Task to complete
Each line in the records below, from the one that contains "Frame 44, 15.8 min" to the one that contains "Frame 98, 35.7 min", should be reproduced exactly, the first and last included.

==== Dataset records

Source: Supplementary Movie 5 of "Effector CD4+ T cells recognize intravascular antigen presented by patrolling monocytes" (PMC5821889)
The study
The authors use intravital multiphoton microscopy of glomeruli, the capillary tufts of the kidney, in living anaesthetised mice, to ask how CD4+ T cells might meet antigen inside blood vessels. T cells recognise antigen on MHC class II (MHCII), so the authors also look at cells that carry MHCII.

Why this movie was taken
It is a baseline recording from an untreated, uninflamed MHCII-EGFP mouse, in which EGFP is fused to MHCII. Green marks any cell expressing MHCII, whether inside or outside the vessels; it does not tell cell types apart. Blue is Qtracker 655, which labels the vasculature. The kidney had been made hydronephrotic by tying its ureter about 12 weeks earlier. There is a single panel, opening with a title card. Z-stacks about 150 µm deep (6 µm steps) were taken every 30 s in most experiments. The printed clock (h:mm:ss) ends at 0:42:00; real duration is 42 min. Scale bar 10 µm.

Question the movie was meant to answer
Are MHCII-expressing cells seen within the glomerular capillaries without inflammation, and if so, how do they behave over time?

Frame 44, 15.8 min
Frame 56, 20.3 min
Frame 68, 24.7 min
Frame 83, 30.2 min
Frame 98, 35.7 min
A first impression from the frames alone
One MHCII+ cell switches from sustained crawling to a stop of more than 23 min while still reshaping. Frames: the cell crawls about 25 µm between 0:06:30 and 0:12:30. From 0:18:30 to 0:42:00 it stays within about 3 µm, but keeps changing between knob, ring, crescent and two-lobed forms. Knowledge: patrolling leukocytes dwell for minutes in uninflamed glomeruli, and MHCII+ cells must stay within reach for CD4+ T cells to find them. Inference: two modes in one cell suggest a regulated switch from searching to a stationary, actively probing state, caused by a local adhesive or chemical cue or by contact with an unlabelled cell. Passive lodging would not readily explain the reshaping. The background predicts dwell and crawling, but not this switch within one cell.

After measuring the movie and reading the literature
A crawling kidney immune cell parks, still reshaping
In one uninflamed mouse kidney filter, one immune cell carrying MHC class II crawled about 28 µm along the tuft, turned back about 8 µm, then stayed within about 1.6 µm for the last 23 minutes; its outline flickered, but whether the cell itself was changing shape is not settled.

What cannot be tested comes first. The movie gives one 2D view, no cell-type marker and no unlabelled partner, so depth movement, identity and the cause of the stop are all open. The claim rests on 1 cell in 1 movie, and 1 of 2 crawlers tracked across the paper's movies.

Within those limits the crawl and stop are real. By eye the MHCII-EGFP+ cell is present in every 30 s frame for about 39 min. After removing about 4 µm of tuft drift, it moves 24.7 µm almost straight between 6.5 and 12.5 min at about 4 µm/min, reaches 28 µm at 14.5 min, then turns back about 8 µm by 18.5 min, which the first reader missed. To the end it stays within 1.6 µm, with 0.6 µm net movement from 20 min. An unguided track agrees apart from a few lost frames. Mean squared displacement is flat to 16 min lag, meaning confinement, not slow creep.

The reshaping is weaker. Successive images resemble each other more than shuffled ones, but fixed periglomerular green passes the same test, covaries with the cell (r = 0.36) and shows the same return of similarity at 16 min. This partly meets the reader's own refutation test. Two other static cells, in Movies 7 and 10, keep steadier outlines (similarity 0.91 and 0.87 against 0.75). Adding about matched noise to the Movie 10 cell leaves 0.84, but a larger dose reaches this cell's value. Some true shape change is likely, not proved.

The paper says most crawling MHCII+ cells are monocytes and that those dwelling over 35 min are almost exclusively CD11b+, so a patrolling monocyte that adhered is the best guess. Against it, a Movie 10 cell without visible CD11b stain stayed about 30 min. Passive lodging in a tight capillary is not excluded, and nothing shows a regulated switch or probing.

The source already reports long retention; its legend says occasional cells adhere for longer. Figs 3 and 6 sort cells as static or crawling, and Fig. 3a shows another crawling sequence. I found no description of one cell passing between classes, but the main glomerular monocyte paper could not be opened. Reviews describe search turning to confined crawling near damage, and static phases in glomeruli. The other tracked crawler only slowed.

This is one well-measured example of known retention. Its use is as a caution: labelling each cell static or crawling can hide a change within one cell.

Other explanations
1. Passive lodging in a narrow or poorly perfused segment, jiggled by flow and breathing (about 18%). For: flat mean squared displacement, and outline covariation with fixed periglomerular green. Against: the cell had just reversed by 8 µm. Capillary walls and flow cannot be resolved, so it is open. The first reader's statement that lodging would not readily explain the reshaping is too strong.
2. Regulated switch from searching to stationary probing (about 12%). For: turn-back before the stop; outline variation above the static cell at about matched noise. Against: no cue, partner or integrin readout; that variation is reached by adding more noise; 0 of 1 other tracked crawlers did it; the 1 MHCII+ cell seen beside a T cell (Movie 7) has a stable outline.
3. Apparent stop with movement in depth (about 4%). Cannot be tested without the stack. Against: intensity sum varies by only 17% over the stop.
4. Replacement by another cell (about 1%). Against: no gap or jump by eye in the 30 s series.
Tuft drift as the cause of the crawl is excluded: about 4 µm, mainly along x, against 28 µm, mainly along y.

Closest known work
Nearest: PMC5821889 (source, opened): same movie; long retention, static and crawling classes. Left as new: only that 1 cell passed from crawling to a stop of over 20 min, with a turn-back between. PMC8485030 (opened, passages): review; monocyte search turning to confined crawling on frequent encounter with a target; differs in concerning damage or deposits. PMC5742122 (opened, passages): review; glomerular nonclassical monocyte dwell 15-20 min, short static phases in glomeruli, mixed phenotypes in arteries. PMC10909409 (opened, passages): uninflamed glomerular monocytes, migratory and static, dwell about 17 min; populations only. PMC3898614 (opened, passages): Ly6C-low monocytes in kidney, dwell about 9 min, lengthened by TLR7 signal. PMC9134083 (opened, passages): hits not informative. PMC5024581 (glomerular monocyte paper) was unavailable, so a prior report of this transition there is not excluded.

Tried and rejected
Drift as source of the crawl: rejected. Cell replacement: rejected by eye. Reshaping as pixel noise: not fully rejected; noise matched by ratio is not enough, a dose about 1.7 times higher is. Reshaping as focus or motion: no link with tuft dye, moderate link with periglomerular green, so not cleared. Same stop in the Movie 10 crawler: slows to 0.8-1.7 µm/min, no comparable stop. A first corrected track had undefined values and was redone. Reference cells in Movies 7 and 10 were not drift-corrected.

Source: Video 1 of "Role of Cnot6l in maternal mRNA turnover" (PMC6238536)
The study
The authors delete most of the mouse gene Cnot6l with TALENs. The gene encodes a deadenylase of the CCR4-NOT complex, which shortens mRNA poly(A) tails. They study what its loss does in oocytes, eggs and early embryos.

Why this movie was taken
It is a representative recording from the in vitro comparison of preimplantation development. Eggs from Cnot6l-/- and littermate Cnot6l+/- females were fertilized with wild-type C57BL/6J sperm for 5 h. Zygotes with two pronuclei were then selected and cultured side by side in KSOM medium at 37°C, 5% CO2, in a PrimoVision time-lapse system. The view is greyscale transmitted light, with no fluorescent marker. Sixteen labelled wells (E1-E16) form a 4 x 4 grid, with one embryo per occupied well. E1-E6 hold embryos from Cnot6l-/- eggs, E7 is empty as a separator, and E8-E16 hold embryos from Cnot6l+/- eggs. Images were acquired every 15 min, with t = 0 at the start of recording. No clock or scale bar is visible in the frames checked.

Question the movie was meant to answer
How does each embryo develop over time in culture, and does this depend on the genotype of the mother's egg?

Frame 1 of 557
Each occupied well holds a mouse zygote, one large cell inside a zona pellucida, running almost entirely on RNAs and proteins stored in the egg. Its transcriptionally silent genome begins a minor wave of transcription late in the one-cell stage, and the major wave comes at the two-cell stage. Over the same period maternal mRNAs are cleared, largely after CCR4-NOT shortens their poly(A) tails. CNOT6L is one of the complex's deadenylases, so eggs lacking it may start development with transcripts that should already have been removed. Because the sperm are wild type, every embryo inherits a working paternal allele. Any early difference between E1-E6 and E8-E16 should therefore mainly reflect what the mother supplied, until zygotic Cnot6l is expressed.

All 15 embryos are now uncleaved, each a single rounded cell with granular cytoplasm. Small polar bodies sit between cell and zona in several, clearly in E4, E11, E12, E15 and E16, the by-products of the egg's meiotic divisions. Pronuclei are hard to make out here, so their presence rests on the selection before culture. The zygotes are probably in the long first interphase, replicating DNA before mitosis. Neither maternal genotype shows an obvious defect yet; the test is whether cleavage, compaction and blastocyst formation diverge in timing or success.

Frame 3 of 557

========

Reply
Frame 44, 15.8 min
Frame 56, 20.3 min
Frame 68, 24.7 min
Frame 83, 30.2 min
Frame 98, 35.7 min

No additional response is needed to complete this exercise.